University essay from Lunds universitet/Miljövetenskaplig utbildning

Abstract: More and more people around the world are feeling stressed, and the consequences have become a global burden. At the same time, cities are growing both spatially and from within, creating competition for land which sometimes comes at the cost to our access to nature. Natural settings provide people with stress relief, and some of the feelings we perceive in nature are more efficient at this than others. The proximity to nature has also been found to be of great importance for our creativeness and ability to recover from mental exhaustion. In this study a survey (N=95) based on the ‘eight perceived sensory dimensions’ was conducted at Massive Entertainment, a big gaming company in Malmö Sweden, to understand how employees at a gaming company perceived their level of stress, affinity with nature and how they asses that these two factors corelate. The results showed that stress is affecting a share of the responding employees and that this influence their ability to work. Some of the employees even flag for the risk of being affected by more serious mental health issues in the future.
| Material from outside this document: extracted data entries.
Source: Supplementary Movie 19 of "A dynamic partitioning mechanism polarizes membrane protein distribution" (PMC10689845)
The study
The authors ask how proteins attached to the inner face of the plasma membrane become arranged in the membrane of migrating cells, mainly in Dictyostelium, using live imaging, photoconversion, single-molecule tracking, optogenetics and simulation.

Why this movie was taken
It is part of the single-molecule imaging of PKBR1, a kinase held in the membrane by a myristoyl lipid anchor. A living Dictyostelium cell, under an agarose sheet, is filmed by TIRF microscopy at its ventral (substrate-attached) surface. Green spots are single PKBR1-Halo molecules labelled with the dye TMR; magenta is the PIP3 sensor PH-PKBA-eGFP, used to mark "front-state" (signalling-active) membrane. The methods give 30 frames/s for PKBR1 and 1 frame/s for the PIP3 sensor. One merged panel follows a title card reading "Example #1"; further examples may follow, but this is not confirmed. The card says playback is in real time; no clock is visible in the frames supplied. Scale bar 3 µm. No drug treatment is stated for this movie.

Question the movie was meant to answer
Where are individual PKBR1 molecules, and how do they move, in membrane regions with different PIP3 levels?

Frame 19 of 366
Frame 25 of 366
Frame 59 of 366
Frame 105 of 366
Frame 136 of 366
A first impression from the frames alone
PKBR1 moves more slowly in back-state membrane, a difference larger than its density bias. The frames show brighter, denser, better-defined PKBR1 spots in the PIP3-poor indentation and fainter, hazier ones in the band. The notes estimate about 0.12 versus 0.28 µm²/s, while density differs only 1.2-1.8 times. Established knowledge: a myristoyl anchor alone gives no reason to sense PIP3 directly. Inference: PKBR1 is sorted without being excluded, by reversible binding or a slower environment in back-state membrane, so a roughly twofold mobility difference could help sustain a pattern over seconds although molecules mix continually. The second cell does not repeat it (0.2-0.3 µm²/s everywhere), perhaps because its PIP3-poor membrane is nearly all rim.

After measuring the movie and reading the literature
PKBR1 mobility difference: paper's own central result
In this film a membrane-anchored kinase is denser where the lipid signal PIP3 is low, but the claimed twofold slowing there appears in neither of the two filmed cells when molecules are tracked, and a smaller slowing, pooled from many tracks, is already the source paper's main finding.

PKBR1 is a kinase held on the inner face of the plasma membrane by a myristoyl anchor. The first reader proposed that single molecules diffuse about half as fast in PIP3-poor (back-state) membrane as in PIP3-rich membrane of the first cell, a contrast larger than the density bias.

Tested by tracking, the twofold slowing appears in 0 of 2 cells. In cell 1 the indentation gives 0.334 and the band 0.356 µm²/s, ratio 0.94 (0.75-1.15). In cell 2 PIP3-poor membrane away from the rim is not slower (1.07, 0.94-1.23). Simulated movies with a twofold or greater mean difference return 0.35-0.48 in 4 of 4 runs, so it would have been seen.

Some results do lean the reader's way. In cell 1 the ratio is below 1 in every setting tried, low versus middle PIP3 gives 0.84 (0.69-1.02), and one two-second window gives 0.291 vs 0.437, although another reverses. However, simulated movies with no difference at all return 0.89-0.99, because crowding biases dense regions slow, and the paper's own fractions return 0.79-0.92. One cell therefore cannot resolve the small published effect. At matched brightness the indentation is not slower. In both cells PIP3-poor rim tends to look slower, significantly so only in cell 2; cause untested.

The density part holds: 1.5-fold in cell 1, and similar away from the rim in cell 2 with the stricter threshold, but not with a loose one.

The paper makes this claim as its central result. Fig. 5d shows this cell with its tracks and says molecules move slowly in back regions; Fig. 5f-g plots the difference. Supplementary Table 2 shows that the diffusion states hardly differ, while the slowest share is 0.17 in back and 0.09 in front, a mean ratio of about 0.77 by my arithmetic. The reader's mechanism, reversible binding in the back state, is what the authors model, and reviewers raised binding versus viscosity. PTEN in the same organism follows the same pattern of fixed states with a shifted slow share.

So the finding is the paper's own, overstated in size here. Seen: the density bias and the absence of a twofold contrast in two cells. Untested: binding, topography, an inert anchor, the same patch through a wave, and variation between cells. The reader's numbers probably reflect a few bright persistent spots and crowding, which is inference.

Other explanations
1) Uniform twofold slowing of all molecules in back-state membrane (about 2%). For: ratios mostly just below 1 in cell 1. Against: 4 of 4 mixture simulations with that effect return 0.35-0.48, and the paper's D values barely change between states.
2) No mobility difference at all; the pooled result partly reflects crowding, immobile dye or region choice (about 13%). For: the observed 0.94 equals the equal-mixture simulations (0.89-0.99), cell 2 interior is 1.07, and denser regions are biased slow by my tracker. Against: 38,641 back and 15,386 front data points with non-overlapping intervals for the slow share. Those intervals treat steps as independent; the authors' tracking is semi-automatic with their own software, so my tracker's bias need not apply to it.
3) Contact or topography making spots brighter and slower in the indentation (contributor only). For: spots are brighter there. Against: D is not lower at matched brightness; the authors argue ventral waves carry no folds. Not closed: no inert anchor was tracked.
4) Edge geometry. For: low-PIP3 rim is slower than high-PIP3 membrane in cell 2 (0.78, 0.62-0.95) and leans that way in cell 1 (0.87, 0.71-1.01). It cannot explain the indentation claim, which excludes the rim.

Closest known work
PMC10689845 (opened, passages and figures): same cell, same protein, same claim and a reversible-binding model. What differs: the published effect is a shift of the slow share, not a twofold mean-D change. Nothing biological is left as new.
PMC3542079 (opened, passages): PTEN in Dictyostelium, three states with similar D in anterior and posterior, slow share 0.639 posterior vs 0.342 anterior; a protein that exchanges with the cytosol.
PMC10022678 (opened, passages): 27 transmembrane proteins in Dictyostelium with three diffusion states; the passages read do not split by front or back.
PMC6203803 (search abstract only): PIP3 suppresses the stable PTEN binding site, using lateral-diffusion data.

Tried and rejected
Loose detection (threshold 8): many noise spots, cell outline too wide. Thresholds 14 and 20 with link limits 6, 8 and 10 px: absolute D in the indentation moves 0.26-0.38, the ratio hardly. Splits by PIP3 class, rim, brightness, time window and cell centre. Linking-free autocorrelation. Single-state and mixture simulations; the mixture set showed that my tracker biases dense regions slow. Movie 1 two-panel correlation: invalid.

At the same time, a need for nature is prevalent and a majority of the respondents seek out urban nature content with the purpose of finding relief from stress. However, the move of the company to a new part of the city may reduce access to nature since the new location Eden is in a part of Malmö where very little nature is to be found. By bringing nature content into the city, through a green roof designed to utilise the strengths of the planned garden at Eden, there seem to be benefits for both the company and their staff, as well as Malmö at a society level. Benefits in terms of a better working environment for the staff with potential to positively effect creativity and mental health, company publicity and possibly a reduction in sick leave, and societal benefits stemming from better storm water management and less air pollutants. If these benefits were to be translated into corporate value, this may be enough to show that a green roof is a sound investment.